Е. Бобринская, подробно проанализировавшая «персонажный метод творчества» в неофициальном искусстве, раскрывает его парадоксальность: присвоение наиболее банальных, анонимных и «пустых» форм и языков советской культуры становится в творчестве художников-концептуалистов способом производства индивидуальной субъектности:
Художники-концептуалисты оказываются вовлечены в создание технологий производства «индивидуального» и одновременно демонстрируют иллюзорность и сомнительность всех результатов таких технологий. … Персонажный метод творчества оказывается для концептуалистов основной стратегией в производстве и одновременно деконструкции субъективности, индивидуальных и коллективных, своих и чужих языков [Бобринская 2013: 22–23].
И это в полной мере относится и к Пригову, который, неустанно апроприируя, тем не менее действительно создал свой оригинальный стиль, узнаваемый, по выражению С. Бунтман, с первой строки.
Сам Пригов не раз объяснял механику «персонажного авторства» с точки зрения литературы, а не изобразительного искусства. Например, о своей «женской поэзии» Пригов говорит: «Я нисколько не притворяюсь ни Ахматовой, ни Цветаевой, ни даже некоей женщиной – Черубиной де Габриак. Это не входит в мою задачу. Есть мои герои, мои персонажи» [Зорин 2010, 437]. А в беседе с Михаилом Эпштейном Пригов описывает процесс дискурсивного перевоплощения как сопоставимый с актерским перевоплощением:
М. Э.: То есть когда, допустим, Вы пишете женские стихи, то Вы не только отчуждаете и деконструируете этот дискурс, но в какой-то мере…
Д. П.: И впадаю в него!
М. Э.: И впадаете в него, вписываете его в себя.
Д. П.: ‹…› Действительно, в какой-то момент я искренне впадаю в этот дискурс. Проблема не в том, чтобы обмануть читателя, чтобы он так себя вел. Проблема в том, что ты должен сам быть невменяемым в этом отношении.
М. Э.: То есть это в какой-то мере экзистенциальная задача?

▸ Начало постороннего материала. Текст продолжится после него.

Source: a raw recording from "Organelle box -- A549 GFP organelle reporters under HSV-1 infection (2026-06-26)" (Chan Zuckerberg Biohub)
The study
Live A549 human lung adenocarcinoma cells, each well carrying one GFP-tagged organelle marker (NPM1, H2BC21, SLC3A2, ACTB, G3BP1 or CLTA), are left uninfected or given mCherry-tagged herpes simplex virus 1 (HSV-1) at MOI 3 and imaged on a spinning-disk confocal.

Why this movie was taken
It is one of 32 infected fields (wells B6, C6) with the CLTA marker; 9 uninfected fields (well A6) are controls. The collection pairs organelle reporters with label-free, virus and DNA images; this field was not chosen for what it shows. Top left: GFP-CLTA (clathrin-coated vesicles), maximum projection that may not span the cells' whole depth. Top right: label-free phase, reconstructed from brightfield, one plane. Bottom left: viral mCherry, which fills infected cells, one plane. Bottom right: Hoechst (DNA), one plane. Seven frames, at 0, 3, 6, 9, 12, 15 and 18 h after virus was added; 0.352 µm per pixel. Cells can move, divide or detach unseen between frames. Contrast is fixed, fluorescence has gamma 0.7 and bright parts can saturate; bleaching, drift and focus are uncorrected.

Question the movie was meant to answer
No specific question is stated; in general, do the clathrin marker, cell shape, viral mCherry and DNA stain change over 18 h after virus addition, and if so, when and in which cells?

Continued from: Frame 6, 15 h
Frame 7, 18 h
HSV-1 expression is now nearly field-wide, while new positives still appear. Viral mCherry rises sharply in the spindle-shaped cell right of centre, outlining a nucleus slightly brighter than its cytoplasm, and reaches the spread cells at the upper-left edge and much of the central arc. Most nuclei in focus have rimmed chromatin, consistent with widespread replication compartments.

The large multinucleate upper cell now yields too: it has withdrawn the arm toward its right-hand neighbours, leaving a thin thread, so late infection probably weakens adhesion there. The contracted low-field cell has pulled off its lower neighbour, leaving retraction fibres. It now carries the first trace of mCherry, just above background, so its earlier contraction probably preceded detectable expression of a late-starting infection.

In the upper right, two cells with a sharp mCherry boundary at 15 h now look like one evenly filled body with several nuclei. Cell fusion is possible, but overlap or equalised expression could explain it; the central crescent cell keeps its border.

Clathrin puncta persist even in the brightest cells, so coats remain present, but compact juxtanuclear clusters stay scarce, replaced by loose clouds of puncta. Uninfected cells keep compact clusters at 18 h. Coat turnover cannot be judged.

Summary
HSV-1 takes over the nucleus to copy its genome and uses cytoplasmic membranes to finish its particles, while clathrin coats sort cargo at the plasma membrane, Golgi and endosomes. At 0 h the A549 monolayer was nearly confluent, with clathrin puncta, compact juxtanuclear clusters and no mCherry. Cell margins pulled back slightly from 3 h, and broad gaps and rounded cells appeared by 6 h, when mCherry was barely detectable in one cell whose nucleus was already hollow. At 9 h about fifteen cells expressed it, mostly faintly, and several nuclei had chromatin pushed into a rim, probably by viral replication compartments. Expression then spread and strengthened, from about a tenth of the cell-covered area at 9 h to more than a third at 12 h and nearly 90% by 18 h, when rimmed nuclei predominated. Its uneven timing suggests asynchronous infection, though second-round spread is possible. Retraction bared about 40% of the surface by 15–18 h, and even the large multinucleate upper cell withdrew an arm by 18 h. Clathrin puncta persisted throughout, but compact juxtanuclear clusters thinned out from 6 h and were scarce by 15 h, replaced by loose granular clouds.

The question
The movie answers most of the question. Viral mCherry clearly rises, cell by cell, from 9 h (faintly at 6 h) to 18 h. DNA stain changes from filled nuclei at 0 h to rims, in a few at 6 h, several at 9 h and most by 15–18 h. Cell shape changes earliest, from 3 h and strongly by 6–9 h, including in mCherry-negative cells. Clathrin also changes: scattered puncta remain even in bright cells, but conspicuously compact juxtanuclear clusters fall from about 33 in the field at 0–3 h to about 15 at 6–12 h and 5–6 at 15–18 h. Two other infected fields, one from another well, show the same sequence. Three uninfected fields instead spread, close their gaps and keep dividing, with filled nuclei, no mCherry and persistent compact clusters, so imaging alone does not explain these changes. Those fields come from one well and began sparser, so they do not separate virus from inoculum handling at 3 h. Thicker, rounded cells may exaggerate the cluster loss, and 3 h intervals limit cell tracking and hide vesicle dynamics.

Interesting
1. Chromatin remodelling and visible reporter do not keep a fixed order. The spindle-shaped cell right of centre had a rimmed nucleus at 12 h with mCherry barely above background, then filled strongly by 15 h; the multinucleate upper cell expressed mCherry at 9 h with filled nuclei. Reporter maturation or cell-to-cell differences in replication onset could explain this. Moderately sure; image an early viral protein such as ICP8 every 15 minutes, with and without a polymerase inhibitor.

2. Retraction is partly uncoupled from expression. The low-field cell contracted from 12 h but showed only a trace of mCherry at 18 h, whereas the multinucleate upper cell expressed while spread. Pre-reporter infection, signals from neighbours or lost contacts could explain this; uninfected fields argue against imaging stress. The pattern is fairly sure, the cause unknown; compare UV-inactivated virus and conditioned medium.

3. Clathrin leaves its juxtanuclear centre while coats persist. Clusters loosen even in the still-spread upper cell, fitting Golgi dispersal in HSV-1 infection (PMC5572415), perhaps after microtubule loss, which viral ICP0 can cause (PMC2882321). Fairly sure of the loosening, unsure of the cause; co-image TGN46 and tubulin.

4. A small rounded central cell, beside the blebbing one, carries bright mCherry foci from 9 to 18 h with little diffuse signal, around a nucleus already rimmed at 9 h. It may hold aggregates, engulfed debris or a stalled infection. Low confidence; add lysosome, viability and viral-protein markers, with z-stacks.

Д. П.: Это психосоматическая задача. Ну, экзистенциальная в переводе на уже личные проблемы какие-то. А вообще-то это как психосоматическая, почти медитативная задача. Это род вообще работы над собой, это род такого тренинга. Но я делаю, скажем, не йоговские упражнения для, так сказать, владения плотью. Я делаю некие сознательные долгие процедуры, выработал собственные, для работы со своим оценочным методологическим аппаратом, языковым и дискурсивным [Эпштейн – Пригов 2010: 69–70].
Более самоиронично этот же механизм описан в стихотворении из цикла «Искренность на договорных началах, или Слезы геральдической души» (1980):
Заражен бациллой модернизма
Что б разрушить – я вокруг гляжу
От христьянства до социализма
Чтоб разрушить, все внутри ношу
А пока ношу – то забываю
Что разрушить собственно хотел
Уж не разделяю наших тел –
Все свое люблю и обожаю [4: 283]
Пригов выступает и как «драматург», и как «актер, и как «режиссер» собственного творчества. Возможно, он первым создал в русской культуре эстетическую систему, целиком и полностью основанную на том, что в девяностые годы в западном теоретическом дискурсе получило название «перформативное письмо» (performative writing[23]). Но перформатизм у Пригова не сводится лишь к театрализации «сцены письма»[24], поскольку для Пригова и само письмо не является ни единственной, ни даже доминирующей сферой деятельности современного художника. Одновременно с моделированием субъектов культуры Пригов преследует и более масштабную цель, которую можно определить как перформанс нового типа художественного поведения. Именно в повороте к «поведенческому» аспекту Пригов видит существо и своего творчества, и вообще деятельности современного художника.